A big thank you to farmers who planted cover crops after this challenging year. Cover crops will hold soil and nutrients in place through the winter and early spring. That could be especially important this year.
After a drought, nitrogen that might normally have been taken up by a high-yielding crop or flushed away by rainfall remains in the soil. That leftover nitrogen could be available for next year’s crop, but only if:
A) we have a dry spring, or
B) farmers have made use of practices like cover crops or nitrification inhibitors that prevent nitrogen losses during the fallow season.
A drought in 2012 following by a wet spring in 2013 led to nitrate concentrations in excess of 20 mg/L in many rivers in Central Iowa. If we have a wet spring in 2021, we could see this happen again. As one scientific paper put it, “weather whiplash drives deterioration of water quality.”

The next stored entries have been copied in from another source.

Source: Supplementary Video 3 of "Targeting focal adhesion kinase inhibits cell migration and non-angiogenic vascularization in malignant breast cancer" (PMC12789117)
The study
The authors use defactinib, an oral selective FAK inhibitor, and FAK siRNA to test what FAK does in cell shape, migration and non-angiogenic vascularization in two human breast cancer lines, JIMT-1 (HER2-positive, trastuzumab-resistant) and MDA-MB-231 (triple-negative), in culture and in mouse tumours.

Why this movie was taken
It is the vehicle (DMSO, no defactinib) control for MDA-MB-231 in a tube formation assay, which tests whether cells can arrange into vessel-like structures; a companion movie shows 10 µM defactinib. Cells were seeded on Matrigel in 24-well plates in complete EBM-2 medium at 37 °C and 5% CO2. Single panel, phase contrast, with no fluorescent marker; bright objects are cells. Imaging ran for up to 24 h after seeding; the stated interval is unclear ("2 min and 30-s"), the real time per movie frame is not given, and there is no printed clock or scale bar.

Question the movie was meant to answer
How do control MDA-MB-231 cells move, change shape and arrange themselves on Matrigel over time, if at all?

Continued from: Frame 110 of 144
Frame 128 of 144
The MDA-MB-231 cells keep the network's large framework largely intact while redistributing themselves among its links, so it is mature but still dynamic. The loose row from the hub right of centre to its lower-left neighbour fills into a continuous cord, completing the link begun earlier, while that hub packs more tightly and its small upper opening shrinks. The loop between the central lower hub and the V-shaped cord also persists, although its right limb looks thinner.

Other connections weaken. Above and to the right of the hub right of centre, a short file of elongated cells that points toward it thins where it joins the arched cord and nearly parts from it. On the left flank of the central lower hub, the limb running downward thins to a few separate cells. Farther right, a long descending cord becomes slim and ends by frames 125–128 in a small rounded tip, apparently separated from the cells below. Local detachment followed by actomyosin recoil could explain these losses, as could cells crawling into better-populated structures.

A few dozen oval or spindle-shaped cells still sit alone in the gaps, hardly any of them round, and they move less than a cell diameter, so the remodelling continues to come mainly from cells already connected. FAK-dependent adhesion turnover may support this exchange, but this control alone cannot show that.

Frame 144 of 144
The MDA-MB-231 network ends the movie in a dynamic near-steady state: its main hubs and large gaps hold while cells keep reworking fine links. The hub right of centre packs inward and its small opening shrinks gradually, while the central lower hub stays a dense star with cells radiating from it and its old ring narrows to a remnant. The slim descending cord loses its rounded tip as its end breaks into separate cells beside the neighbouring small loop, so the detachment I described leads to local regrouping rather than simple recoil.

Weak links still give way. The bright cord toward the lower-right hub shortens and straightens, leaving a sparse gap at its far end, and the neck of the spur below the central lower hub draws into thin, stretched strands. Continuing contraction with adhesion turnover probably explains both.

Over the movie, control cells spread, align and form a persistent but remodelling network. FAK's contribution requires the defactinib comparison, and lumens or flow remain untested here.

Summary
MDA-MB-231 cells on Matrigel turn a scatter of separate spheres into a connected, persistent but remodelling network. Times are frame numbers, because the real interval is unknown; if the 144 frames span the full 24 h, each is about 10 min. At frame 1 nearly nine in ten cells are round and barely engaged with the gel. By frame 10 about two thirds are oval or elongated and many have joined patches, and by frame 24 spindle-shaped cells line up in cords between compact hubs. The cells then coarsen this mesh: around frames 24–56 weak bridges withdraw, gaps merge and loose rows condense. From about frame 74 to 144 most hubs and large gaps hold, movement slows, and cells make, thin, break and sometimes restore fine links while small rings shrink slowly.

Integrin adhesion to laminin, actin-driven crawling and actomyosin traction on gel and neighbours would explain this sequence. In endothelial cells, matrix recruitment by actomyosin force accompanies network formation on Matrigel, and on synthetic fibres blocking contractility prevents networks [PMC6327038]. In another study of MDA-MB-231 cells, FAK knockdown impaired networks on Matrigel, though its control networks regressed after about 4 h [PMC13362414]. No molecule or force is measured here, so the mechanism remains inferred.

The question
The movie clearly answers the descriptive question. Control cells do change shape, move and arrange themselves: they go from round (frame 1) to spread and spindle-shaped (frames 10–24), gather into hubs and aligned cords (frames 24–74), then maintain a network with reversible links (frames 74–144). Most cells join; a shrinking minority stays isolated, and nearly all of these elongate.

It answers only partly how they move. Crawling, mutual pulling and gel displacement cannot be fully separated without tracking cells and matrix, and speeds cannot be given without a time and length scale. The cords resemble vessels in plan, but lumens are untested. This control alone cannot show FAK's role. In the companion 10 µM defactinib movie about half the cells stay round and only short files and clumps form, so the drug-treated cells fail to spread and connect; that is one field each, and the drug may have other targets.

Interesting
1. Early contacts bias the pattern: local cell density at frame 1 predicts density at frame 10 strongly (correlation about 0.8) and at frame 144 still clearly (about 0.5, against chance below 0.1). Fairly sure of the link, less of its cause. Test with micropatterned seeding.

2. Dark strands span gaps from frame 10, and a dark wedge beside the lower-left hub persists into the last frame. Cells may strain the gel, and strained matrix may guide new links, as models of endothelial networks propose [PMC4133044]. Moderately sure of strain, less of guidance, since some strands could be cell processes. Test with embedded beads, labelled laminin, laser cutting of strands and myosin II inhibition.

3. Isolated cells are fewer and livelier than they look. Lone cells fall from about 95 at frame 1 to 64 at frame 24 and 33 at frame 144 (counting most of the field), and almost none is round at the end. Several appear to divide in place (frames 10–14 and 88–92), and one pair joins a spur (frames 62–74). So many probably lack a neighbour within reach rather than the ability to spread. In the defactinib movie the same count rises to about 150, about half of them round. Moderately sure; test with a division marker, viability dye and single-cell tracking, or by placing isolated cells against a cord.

“Weather whiplash” can also help explain the long-term trends I’ve been seeing in the South Skunk River and its tributaries: a decline in nitrate concentrations from 2005-2012, a big jump in 2013, and another decline over the past 7 years. I’ll walk you through my analysis.
Explaining nitrate concentrations in the South Skunk River
Technical details, feel free to skip: This data was collected by the City of Ames just upstream of wastewater treatment plant. The City has monitored the South Skunk River above and below its wastewater treatment plant almost every week since 2003! Flow is measured continuously at a few miles upstream USGS gage near S. 16th St. I’ve summarized nitrate concentrations and streamflow by season (Jan-Mar, Apr-Jun, Jul-Sep, Oct-Dec). At each step of the way, I apply a linear regression equation and graph the model residuals. Taken together, these three factors explain 59% of the variation. The effects of “weather whiplash” may extend beyond one year, since nitrate from some parts of the field may travel more slowly to streams via groundwater.
In a given quarter, nitrate concentrations in the South Skunk can be up to 10 mg/L higher than the long-term average, or as much as 10 mg/L lower. The following graphs show how much variation is left to explain after correcting for current weather, last year’s weather, and season.
The lowest nitrate concentrations can be explained by streamflow: when the weather is dry and tiles aren’t flowing, nitrate levels in rivers taper off to the background levels seen in groundwater.
The highest nitrate concentrations can be explained by weather over the previous 12 months: a wet period following a dry period will flush out nitrate that’s accumulated in the soil.
After that, there’s still a seasonal pattern independent of rainfall: nitrogen is most susceptible to loss in spring when soils are bare and microbial activity picks up (April-June) and least susceptible when the maturing crop is using up the available nitrogen (July-Sept).
Can some of the remaining pattern be explained by greater adoption of conservation practices in the watershed in the past 5 years? We hope so, but let’s see what happens next spring!